### Work task
Return each line below exactly as it reads, and omit any image in it.

____________________

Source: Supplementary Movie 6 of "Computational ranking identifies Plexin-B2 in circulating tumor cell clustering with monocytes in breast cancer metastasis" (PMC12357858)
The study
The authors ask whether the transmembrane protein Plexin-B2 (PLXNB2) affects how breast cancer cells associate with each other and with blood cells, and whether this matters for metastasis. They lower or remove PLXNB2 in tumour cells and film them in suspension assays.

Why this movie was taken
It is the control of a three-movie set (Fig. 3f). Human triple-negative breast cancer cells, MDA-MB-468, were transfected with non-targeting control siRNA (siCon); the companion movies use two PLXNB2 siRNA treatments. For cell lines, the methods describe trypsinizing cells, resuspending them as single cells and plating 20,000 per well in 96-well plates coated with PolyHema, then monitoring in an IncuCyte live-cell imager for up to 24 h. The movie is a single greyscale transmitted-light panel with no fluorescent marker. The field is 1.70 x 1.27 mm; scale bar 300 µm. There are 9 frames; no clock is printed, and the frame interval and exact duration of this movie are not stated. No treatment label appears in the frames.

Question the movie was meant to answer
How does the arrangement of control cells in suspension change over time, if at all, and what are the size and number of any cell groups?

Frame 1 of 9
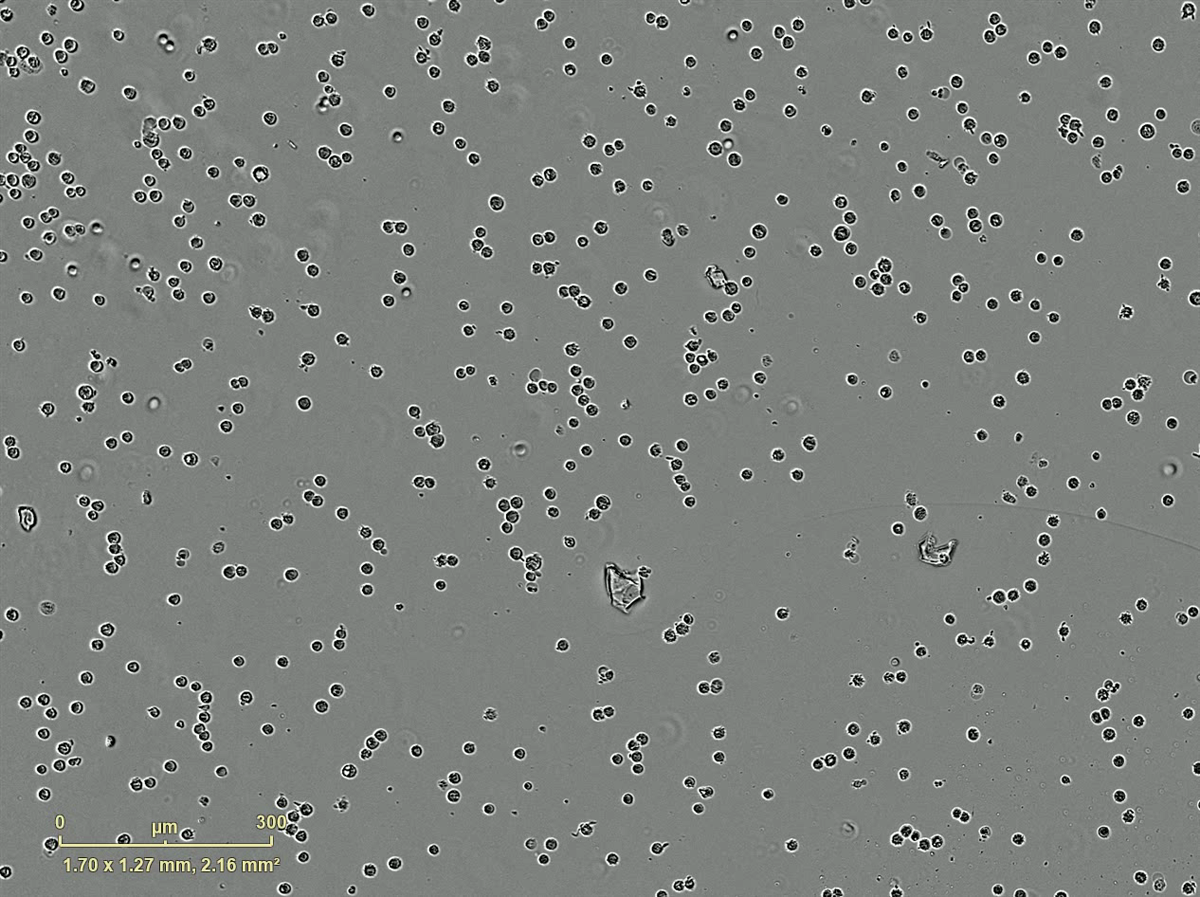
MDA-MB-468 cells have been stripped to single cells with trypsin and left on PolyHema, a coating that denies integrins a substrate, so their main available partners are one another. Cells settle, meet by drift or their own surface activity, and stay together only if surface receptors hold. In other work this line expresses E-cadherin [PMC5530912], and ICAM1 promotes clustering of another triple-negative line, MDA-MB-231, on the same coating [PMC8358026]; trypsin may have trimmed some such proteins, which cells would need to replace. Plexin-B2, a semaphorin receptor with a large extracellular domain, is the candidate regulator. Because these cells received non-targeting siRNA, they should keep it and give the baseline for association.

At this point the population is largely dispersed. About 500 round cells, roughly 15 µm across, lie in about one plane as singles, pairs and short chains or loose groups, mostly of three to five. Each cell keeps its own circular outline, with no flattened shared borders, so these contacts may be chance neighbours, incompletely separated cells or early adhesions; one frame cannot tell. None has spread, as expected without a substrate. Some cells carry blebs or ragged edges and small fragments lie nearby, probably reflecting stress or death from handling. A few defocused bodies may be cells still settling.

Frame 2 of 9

____________________

### Finished task
Source: Supplementary Movie 6 of "Computational ranking identifies Plexin-B2 in circulating tumor cell clustering with monocytes in breast cancer metastasis" (PMC12357858)
The study
The authors ask whether the transmembrane protein Plexin-B2 (PLXNB2) affects how breast cancer cells associate with each other and with blood cells, and whether this matters for metastasis. They lower or remove PLXNB2 in tumour cells and film them in suspension assays.

Why this movie was taken
It is the control of a three-movie set (Fig. 3f). Human triple-negative breast cancer cells, MDA-MB-468, were transfected with non-targeting control siRNA (siCon); the companion movies use two PLXNB2 siRNA treatments. For cell lines, the methods describe trypsinizing cells, resuspending them as single cells and plating 20,000 per well in 96-well plates coated with PolyHema, then monitoring in an IncuCyte live-cell imager for up to 24 h. The movie is a single greyscale transmitted-light panel with no fluorescent marker. The field is 1.70 x 1.27 mm; scale bar 300 µm. There are 9 frames; no clock is printed, and the frame interval and exact duration of this movie are not stated. No treatment label appears in the frames.

Question the movie was meant to answer
How does the arrangement of control cells in suspension change over time, if at all, and what are the size and number of any cell groups?

Frame 1 of 9
MDA-MB-468 cells have been stripped to single cells with trypsin and left on PolyHema, a coating that denies integrins a substrate, so their main available partners are one another. Cells settle, meet by drift or their own surface activity, and stay together only if surface receptors hold. In other work this line expresses E-cadherin [PMC5530912], and ICAM1 promotes clustering of another triple-negative line, MDA-MB-231, on the same coating [PMC8358026]; trypsin may have trimmed some such proteins, which cells would need to replace. Plexin-B2, a semaphorin receptor with a large extracellular domain, is the candidate regulator. Because these cells received non-targeting siRNA, they should keep it and give the baseline for association.

At this point the population is largely dispersed. About 500 round cells, roughly 15 µm across, lie in about one plane as singles, pairs and short chains or loose groups, mostly of three to five. Each cell keeps its own circular outline, with no flattened shared borders, so these contacts may be chance neighbours, incompletely separated cells or early adhesions; one frame cannot tell. None has spread, as expected without a substrate. Some cells carry blebs or ragged edges and small fragments lie nearby, probably reflecting stress or death from handling. A few defocused bodies may be cells still settling.

Frame 2 of 9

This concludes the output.